Property insurance generally covers damage to property from weather events, theft, or vandalism. Property insurance policies can also cover losses from equipment breakdown or loss of electrical power. The property covered can include buildings, tools, equipment, machinery, seed stock, animal feed, and so on.
Guest and customer injuries
Whether the farm hosts guests and customers, agritourism events, u-picks, farm stand sales, CSA pick-ups, or just a party, if someone were to get injured the farm could be on the hook. The farm could also be on the hook for injuries at off-site locations, such as a CSA drop site. Insurance coverage is a crucial risk management strategy for injuries. No matter how safe a farm is, any farm can be called into court to defend themselves. Insurance policies generally provide an attorney to defend the farm’s safety and compensate the injured person for his or her injury. Standard farm property and liability policies provide coverage for injuries to farm guests and customers. However, any off- farm or special activities such as events, processing, u-pick, and CSA drop sites, among others, may need individual endorsements, event riders, or separate policy lines.
Retail & Wholesale Sales
Farms selling to grocery stores and wholesale distributors may wish (or be required by the buyer) to carry a commercial general liability insurance policy. Commercial insurance extends the farm’s liability coverage to a broader set of circumstances including off-farm sales and coverage for things like indemnification and recall costs, to name a few possibilities. Some commercial policies provide some product liability coverage so any farmer with significant sales may want to explore this option.
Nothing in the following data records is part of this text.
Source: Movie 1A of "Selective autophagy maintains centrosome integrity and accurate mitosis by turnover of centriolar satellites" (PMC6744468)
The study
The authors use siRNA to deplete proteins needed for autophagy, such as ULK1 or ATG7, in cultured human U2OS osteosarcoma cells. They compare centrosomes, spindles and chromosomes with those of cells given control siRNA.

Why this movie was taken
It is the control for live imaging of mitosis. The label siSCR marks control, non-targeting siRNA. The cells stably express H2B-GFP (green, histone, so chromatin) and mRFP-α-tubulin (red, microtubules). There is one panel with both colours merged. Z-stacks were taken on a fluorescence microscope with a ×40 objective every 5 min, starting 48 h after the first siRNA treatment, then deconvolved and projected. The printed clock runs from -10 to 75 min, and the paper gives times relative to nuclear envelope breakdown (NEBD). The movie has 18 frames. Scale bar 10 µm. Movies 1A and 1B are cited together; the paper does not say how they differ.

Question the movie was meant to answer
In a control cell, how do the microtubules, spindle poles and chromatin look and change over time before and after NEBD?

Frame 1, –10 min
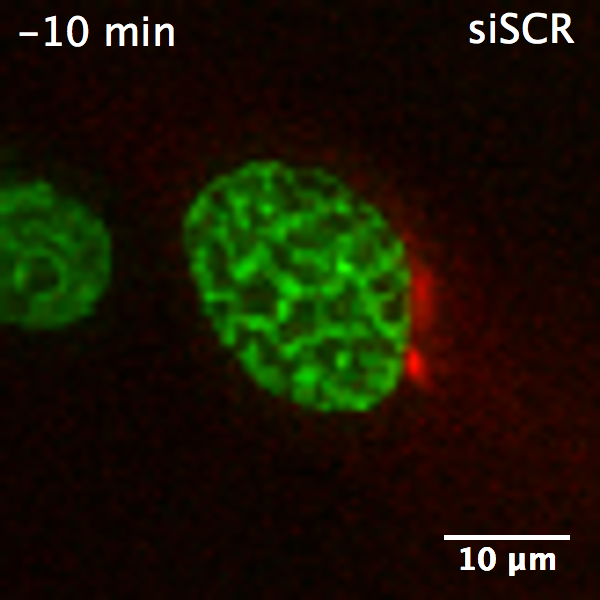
This human U2OS cell is in prophase, preparing to divide. Its chromatin, marked by H2B-GFP, is condensing into thick threads separated by cleared spaces, while the neighbouring nucleus keeps the smoother chromatin of interphase, with a rim around what is probably a nucleolus. The threads still fill a sharply bounded oval about 20 µm long that excludes the tubulin signal, so the nuclear envelope is probably intact, in keeping with a clock that sets breakdown at 0.

mRFP-α-tubulin is concentrated against one flank of the nucleus, in a compact focus and a broader, more diffuse patch roughly 5–6 µm away. These are probably the two duplicated centrosomes with their microtubule asters, beginning to separate; with no centrosome marker, tubulin shows them only indirectly, and the diffuse one may lie partly out of focus.

In dividing human cells generally, centrosomes recruit γ-tubulin before mitosis, nucleate more microtubules and are pushed apart by motors such as Eg5. Once the envelope breaks down, microtubules capture kinetochores and a two-poled spindle aligns the chromosomes before anaphase. Extra or fragmented centrosomes can add poles and missegregate chromosomes. This autophagy-competent control therefore sets the baseline for pole number, spindle shape and timing against which ULK1- or ATG7-depleted cells can be judged.

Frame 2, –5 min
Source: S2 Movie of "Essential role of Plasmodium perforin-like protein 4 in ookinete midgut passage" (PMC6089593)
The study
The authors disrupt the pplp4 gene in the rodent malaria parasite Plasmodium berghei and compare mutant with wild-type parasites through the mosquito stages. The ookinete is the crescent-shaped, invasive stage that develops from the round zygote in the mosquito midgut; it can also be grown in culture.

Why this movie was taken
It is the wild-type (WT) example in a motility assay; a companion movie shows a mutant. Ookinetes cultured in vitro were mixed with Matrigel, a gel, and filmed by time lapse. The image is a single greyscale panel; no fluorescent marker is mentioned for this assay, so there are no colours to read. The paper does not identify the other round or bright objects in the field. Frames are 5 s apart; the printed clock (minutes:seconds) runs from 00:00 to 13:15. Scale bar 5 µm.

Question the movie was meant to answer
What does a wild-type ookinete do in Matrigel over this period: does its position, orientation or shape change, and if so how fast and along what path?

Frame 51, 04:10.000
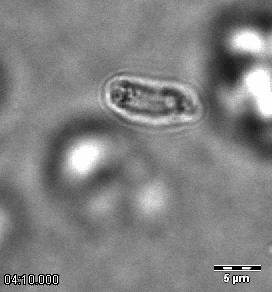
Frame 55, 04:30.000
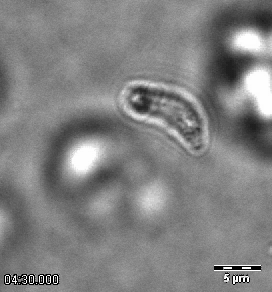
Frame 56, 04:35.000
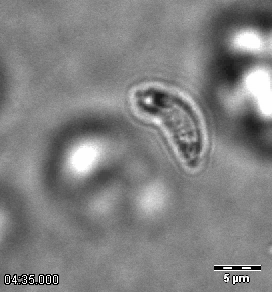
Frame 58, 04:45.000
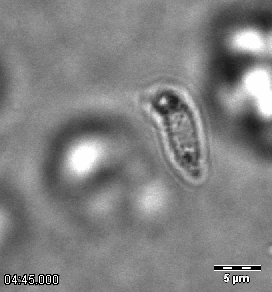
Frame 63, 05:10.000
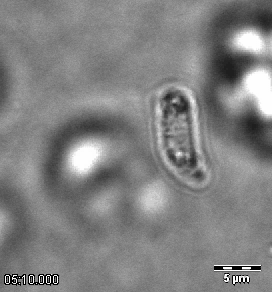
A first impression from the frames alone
The body threads around a bend that stays almost fixed in the gel during the fastest glide. Seen: from 04:10 to 04:45 a new hollow appears near the leading end. During the burst (rear about 14 µm/min by the notes, against a usual 1–1.5 µm/min) the hollow shifts only about 1 µm in the gel while the body slides past it, so it passes along the cell from front to rear. Known: apicomplexan gliders move by pulling surface adhesins rearward, and the pellicle with its microtubules is usually treated as a stiff curved shell. Inference: a rigid rolling crescent would carry its bend along, so the cell is probably flexing around a discrete adhesion or a gel gap. The site could act like the constriction seen when parasites cross barriers, here without a host cell.

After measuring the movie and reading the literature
A gliding ookinete's bend stays nearly still
In one fast turn of a wild-type malaria ookinete in gel, the bend moved less than 1 µm while the body slid 3-6 µm past it; only some other turns did this, and a cell of fixed curved shape that rolls could look the same.

An ookinete must turn as it burrows. Here one turn can be followed closely, but two limits come first. The cause of the bend cannot be tested, because there is no depth, membrane or gel marker. And the test that could be run, whether a fixed shape is enough, came out against the need for flexing.

What is seen: around 04:30 the wild-type cell swings from pointing right to pointing down, with a hollow on its inner flank. Over frames 53-58 the front travelled 6.0 µm and the rear 4.5 µm, while the hollow shifted 0.41 µm net and never more than 0.77 µm from its median. In the four securest frames it shifted 0.5-1.0 µm against about 3 µm for the ends. The curvature peak ran back along the cell. Stage drift is excluded; before 04:30 the hollow is too shallow to place.

How often: scanning both movies automatically gave seven runs in which a bent cell advanced at least 1 µm. The hollow stayed nearly still in three of seven, one of four in wild type and two of three in the pplp4 mutant; one mutant run was intermediate and three wild-type runs were not fixed. Two further wild-type windows also moved with or beyond the cell. So this is an occasional event in two cells, not a rule, and one mutant cell does it without PPLP4.

What it means: the first reader took the moving bend as a sign of flexing round an adhesion or gap. But ookinetes are described as approximately fixed left-handed corkscrews on helical paths, and a corkscrew on its own track leaves each bend in place. When one fixed 3D curve was fitted with free orientation in each frame, it matched the midlines to 0.12-0.16 µm in both cells; even a flat crescent was nearly as good. In favour of flexing, both cells become almost straight (5-10° of turn), where a helix of the published track size keeps at least 22°. The fit is permissive, so flexing is neither shown nor excluded. No narrowing was measured at the bend.

The source paper reports speeds and three still frames. The nearest opened paper shows Toxoplasma passing through constrictions that stand still in gel, with inward forces, and says that such constrictions were reported in ookinetes from 1966. What remains new is a set of gel-frame measurements for a one-sided bend in one wild-type and one mutant cell. Fast 3D imaging in bead-loaded gel would separate a rolling corkscrew from an anchored, flexing cell.

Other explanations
(1) Flexing body round a gel-fixed traction zone or gap (first reader), about 40%. For: nearly fixed bend with body sliding past, 3 of 7 advancing runs; nearly straight phases; published reports that ookinetes are flexible and constrict. Against: 3 of 7 runs not fixed and 1 intermediate; fixed-shape curves fit; no narrowing at the bend.
Within (1), a Toxoplasma-like attachment ring: for, stationary feature passing front to rear; against, no annular narrowing, no force data. A passive gel gap or debris: WT turns beside an out-of-focus object, the mutant away from debris; untested.
(2) Planar rigid crescent, rolling and tilting: part of the 50%. Against: WT helix fits better than planar (0.120 vs 0.155 µm). For: mutant fits equally. The first reader's statement that a rigid crescent would carry its bend along is not decisive in projection.
(3) Segmentation or drift artefact, under 3% for f55-58. Remainder, about 7%: mixed or other.

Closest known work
Nearest: PMC9839348 (opened at passages; Toxoplasma in 3D, 2022): constrictions stay stationary in the matrix and pass front to rear, with ring-shaped inward force, at least one per body length in 99 of 99 wild-type parasites; it says stationary annular constrictions were reported in ookinetes in peritrophic membrane and microvilli (Freyvogel 1966; Zieler and Dvorak 2000; Vlachou 2004; originals not opened). Differs: here a one-sided bend, no measured narrowing, only 3 of 7 runs. It also reports that MyoA and MIC2 mutants bend sharply without constrictions.
PMC3402405 (passages): P. berghei ookinetes in Matrigel; helical WT gliding, drastic shape changes and constrictions in IMC1h mutant.
PMC4286792 (passages): helical paths, approximately fixed corkscrew shape; source of the best explanation.
PMC7471008 (passages): cites flexible, temporarily constricted ookinetes.
PMC3912903 (passages): speed and meandering of shape mutants; no stationary bend.
Left as new: only gel-frame numbers for a bend in one WT and one mutant cell.

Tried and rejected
That flexing is needed: not upheld; fixed-shape curves fit to 0.12-0.16 µm. That bends are generally gel-fixed: rejected; 3 of 7 runs, WT 1 of 4, plus WT f36-44 and f72-84. Drift or splice: rejected. Threshold dependence: rejected for f55-58, real for f52-54. Ring constriction: no narrowing, though the halo could hide a shallow one. WT f97-112 optical boundary as a second constriction: set aside, the halo inverts there and focus crossing explains it; its run also counts against fixity. Mutant f98 (72°) and the front/rear values of f121-127 not used, because the end detection fails. Handedness: a projection cannot give the sign of torsion.

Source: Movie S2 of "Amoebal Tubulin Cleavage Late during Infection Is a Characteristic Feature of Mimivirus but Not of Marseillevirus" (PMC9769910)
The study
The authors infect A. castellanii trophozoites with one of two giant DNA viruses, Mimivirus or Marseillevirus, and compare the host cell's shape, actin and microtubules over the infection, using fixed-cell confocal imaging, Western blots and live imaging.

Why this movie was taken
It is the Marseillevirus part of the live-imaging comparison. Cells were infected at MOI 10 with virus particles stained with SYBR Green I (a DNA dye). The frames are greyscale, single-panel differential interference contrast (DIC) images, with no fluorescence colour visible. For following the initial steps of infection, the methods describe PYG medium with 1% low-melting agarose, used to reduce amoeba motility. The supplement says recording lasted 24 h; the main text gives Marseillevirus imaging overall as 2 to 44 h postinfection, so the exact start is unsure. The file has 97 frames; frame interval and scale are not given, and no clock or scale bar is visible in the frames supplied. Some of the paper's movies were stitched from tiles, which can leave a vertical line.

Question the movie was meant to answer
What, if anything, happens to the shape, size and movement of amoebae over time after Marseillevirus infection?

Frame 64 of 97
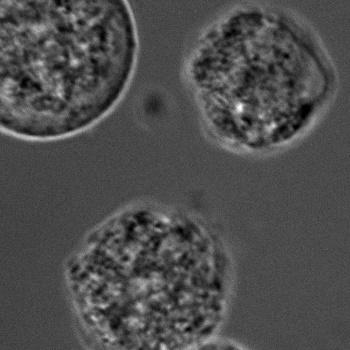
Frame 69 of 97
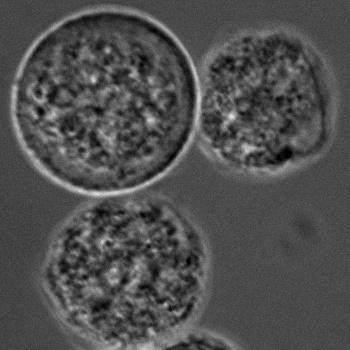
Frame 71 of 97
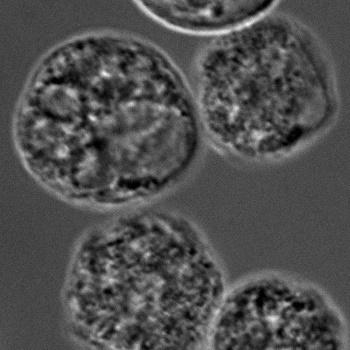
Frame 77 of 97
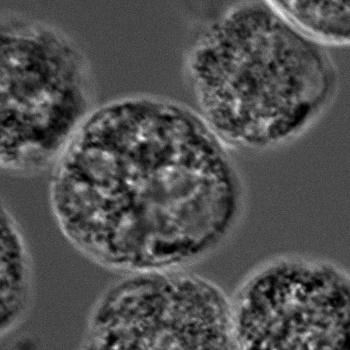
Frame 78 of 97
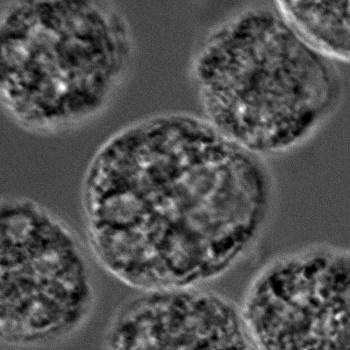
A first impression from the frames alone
Cytoplasm appears mechanically arrested while cells remain loose enough to roll. Seen: in three cells the granules, dark bodies and smooth regions hold nearly fixed relative positions over many frames, yet the whole patterns turn together. Known: feeding Acanthamoeba normally shows active streaming and organelle movement. Inference: cell-substrate adhesion and bulk cytoplasmic flow may be lost together, perhaps by cytoskeletal caging, gelation around a factory, or energy loss. If 24 h spans the file evenly, the layouts persist for hours, but the interval is not given. The cells could also simply be dying or dead.

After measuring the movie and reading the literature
Infected amoebae rock with their contents held still
After Marseillevirus-infected amoebae round up, the granules in many frame-to-frame comparisons keep nearly the same arrangement while the whole cell rocks and turns, but no uninfected or dead cells were filmed, so neither the virus nor a particular mechanism can be named as the cause.

The decisive controls are missing: no mock-infected, killed or fast-imaged cells were filmed. So what follows shows a pattern, not its cause.

A feeding Acanthamoeba moves its granules actively, largely through myosin II (PMC5155589). I asked whether the inside of Marseillevirus-infected cells stops while the cells stay free to roll. I matched each cell interior to the next frame over every rotation and shift. From frame 28, about 109 of 135 cell-pairs matched above 0.6, where the null is typically 0.22-0.24, and about 63 of those had also turned by 8 degrees or more. Neighbours turned by different amounts, so this is not a repeated frame or moving stage. Spread cells in frames 1-16 did not match (0.23 against 0.21), but they also crawl and change shape, so they are a poor control for streaming.

The named cells hold up in part. The crescent cell matched its frame-58 layout in 17 of 21 later frames, and when it looked different at 68 and 70 the old layout was back at 69. The large cell matched in 6 of 7 frames to 78, but its continuity past the field change at 80 was not shown. The smaller cell held over 88-92 and weakened to 0.49-0.62 by 93-95. Other cells count against a general claim: the upper-right cell matched its first layout in 2 of 29 frames and the lower cell in 3 of 12, and an upper-left cell lost its pattern over 68-71. Tilting may explain some losses; I cannot show it for all.

Other movies help little. Round cells late in Movie S1 are stable but never turn, and the film looks cut into bursts; Movie S5 has a high null.

My preferred reading, about 0.5, is strongly reduced active transport in live, loosely attached cells. Death is the main rival. Actin loss alone is unlikely, since latrunculin-treated amoebae detach yet keep flowing inside, while blebbistatin nearly stops motion; neither was tested in infected cells. Fig 3A suggests about 8 min per frame, but its 7 h still precedes its 6 h still in the movie, so hours of arrest are not shown.

The paper reports rounding and actin depolymerisation and lists de-adhesion as known; interior arrest was not found in the passages read. Infected-cell rotation is known for other giant viruses (PMC8552732). What remains new is the rigidly turning interior in these cells. Fast imaging of infected, mock-infected, killed and myosin-inhibited cells with a viability dye would settle it.

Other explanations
1. Dead or dying cells: about 0.25. For: no viability marker; the crescent cell is unchanged over many frames. Against: the source reports vesicle release only at 20-30 h and none of the three is seen bursting. Neither settles it.
2. Ordinary rounded, stressed or agarose-held Acanthamoeba, not specific to virus: about 0.15. For: no mock-infected movie. Against: only the early frames, which are confounded by crawling and shape change.
3. Frames too close in time for contents to move: about 0.1. For: S1 has burst-like jumps; Fig 3A hours disagree with frame order. Against: floating debris differs between neighbouring frames (by eye, not measured) and cells move by up to tens of pixels.
4. Actin loss alone: unlikely as a full account, because latrunculin A-treated amoebae stop crawling and many detach, yet interior flow continues. That is drug evidence, not a test in infected cells.
5. Duplicate frames, fixed pattern or registration artefact: below 0.03 (independent rotations, low null).

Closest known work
Nearest: PMC5155589 (passages opened), particle tracking in uninfected A. castellanii. Same: species and interior motion; blebbistatin nearly abolishes motion and at higher dose detaches cells, so arrest with detachment is already known in this amoeba. Differs: drugs, no virus, seconds-long tracks; latrunculin A and nocodazole did not stop motion.
PMC8552732 (passages opened): giant-virus-infected A. castellanii, including kyotovirus (Marseilleviridae). Same: rounding, reduced motility, whole-cell rotation for over 30 min. Differs: rotation reported for medusavirus and pandoravirus, continuous rather than rocking; outlines and trajectories, no interior rigidity in the passages read.
PMC10100661 (passages opened): nucleus and vacuole morphology in infected cells; no motion tracking in those passages.
PMC4850707 (passages opened): energy- and pH-dependent loss of particle mobility in yeasts and Dictyostelium; no virus.
Abstract only: PMC6988830, PMC4811765.
What is left as new: a measured, rigidly turning interior in rounded cells from a Marseillevirus infection. Its link to the virus is untested.

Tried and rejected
Wide-search tracking of the crescent cell slipped at frame 71; later values discarded and replaced by the chain-based run. A hand-placed Movie S1 track on a motile cell had a null of 0.62 and seemed locked to background; replaced by segmented cells. Reading frames 68 and 70 as mixing was set aside because frame 69 returned to the earlier layout. Converting frames to hours was rejected because Fig 3A labels and frame order disagree. The earlier wording that 'most rounded cells' are arrested was dropped: cell-pairs were counted, not distinct cells, and two of four long-lag cells did not hold their layout. The early frames were dropped as a clean control for streaming.

Worker Injuries Farming is dangerous and worker injuries can and do happen no matter what precautions are taken. The most risk adverse approach is to carry workers’ compensation or other insurance to cover injuries for ALL of the farm’s workers—
including employees, interns, and volunteers- whether required by law or not. If a farm does not carry workers’ compensation, the farm should explore other options as injured workers (or their health insurance companies) may sue the farm. A commercial policy may offer coverage for part-time and seasonal workers. For year-round employees, finding coverage other than workers’ compensation may be very difficult.
Crop & livestock insurance: Crop and livestock insurance covers the farm from significant loss caused by a natural disaster. Diversified farms traditionally have had limited options, but the Whole Farm Revenue Protection (WFRP) policy, now provides revenue coverage for diverse crop and livestock production.The WFRP policy covers a wide variety of naturally caused losses such as hail, disease, or flooding. The Micro-Whole Farm Revenue Program (Micro-WFRP) provides a similar insurance but for farms that have a much smaller annual profit. Multi-Peril Crop Insurance (MPCI) policies are available for selected commodities and regions, and provide coverage on an average market price basis. The Noninsured Crop Disaster Assistance Program (NAP) provides limited coverage for crops not otherwise insured through the Farm Service Agency (FSA).
How much coverage should I pay for?
Insurance policies have monetary limits; rare is the policy that will cover the full extent of the damage, no matter how great. These limits come in different forms. Specific covered items such as equipment and buildings may have limits on their replacement value.
Liability coverage for injuries and such will have total liability limits. Umbrella policies might be available to raise or distribute policy limits, but a limit remains. Generally, the more coverage the more expensive the premiums. Unfortunately, there’s no cut and dry equation for determining exactly how much insurance to get. A good starting point is to ask yourself the following questions:
• If a particular item was damaged, how what repair or replacement value would the farm business need to stay afloat?
• How high is the risk that such an incident or damage will occur?
• How devastating might a particular risk be if it materialized?
• Are buyers, partners, or other entities expecting a specific level of coverage?
• How much can the farm reasonably afford for insurance risk protection?
Consider more coverage for those items or aspects of your farm business where your discomfort with the risk is highest. The goal is to strike the right balance of not paying too much in premiums but paying enough to be sure that adequate coverage is available
if and when you need to file a claim.
Contract agreements can provide:
More stable revenue streams and identification of the best times to diversify your operation;
Avoidance of unanticipated financial fines or shut-downs;
Clear agreements with your buyers and employees.